July 5th, 2014 at 3:42 pm
Yes, I know what you mean Digges. I want the old timers to live long happy lives, the longer the better. It gives me hope for the future because if they can live long, maybe I can too.
July 5th, 2014 at 11:18 pm
Frank and I became friends in 1979. We talked about art and illustration (which I have done for a living since 1986) and stereo equipment. He would send me duplicate albums from his collection and one Xmas sent me his Japanese Odeon ‘Abbey Road’ cd which was worth $300. We used to burn up the phone lines. It thrills me to read the stories of him as a pulp collector because it barely came up in our hundreds of conversations. It’s as if he’s still alive and I’m finding out new things about him.
Oh, and I’ve seen him asleep wearing that hat. What a great and funny guy he was. Harvey Milk was blessed to have him as a friend and speechwriter!
July 6th, 2014 at 1:14 am
Frank had a great sense of humor and often saw the funny side of things. At the annual Pulpcons he was always very positive and glad to see other collectors. He will be missed.
July 8th, 2014 at 10:11 am
Walker Martin writes a nice tribute about Frank Robinson, a renowned collector of the pulps. We all knew Frank from the Pulp conventions & had fun. Frank was a very talented writer. I enjoyed some of his SF stories that were plays at the conventions.
July 8th, 2014 at 5:31 pm
The NY Times had an obituary for Frank on July 6(Google Frank Robinson–NY Times Obituary) and it covered his work and life. Strangely enough, it did not mention one of the true passions in his life–his desire to collect perfect condition pulps.
I’ve also been told that the Pulpfest convention will be honoring Frank’s life with a discussion titled “Remembering Frank Robinson”. The convention book will also have an article.

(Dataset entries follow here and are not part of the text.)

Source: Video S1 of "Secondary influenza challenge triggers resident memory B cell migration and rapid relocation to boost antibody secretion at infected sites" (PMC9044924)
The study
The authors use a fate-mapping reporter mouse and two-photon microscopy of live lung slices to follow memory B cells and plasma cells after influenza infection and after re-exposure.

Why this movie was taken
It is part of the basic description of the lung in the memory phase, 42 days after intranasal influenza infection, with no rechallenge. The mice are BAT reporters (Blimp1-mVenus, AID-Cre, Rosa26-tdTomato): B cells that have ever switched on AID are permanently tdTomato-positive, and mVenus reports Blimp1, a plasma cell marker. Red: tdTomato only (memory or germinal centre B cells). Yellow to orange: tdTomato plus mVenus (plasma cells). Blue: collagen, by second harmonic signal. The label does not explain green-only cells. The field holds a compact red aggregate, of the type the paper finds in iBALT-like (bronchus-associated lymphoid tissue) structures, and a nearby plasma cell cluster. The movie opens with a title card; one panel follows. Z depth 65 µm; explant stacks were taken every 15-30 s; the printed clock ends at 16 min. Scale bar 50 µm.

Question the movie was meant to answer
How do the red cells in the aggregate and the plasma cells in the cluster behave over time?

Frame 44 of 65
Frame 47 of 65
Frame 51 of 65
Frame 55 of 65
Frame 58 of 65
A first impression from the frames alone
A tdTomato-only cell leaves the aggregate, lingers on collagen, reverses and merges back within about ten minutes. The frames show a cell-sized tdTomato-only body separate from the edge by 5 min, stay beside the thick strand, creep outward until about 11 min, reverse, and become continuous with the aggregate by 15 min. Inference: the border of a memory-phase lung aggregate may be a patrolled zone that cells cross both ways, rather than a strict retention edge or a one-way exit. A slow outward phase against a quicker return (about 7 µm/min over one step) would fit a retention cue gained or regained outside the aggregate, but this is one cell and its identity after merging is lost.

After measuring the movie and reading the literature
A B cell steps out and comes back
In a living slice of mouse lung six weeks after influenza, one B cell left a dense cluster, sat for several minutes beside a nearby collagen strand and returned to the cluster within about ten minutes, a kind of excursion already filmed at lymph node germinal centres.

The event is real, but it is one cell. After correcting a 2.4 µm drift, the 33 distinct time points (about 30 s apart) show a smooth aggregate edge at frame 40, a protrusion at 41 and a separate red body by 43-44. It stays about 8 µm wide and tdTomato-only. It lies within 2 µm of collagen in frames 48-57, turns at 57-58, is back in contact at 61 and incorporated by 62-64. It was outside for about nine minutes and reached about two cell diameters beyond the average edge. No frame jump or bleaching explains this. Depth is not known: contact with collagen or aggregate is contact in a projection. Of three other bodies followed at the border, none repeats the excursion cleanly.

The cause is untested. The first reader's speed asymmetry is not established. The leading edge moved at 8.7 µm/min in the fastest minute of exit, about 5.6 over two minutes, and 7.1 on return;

July 14th, 2014 at 8:08 am
As an artist portrays a person with his paints, Walker captured in words a key aspect of Frank Robinson: through the decades, Robinson stayed as fresh and crisp as the pages of the magazines that he sought.
July 14th, 2014 at 10:00 am
Daryl has a good point about Frank Robinson. Even in his 80’s Frank maintained a youthful enthusiasm about the pulps even though they were even older than he was. Maybe that’s the secret for living a long life and being young at heart, collect white page pulps!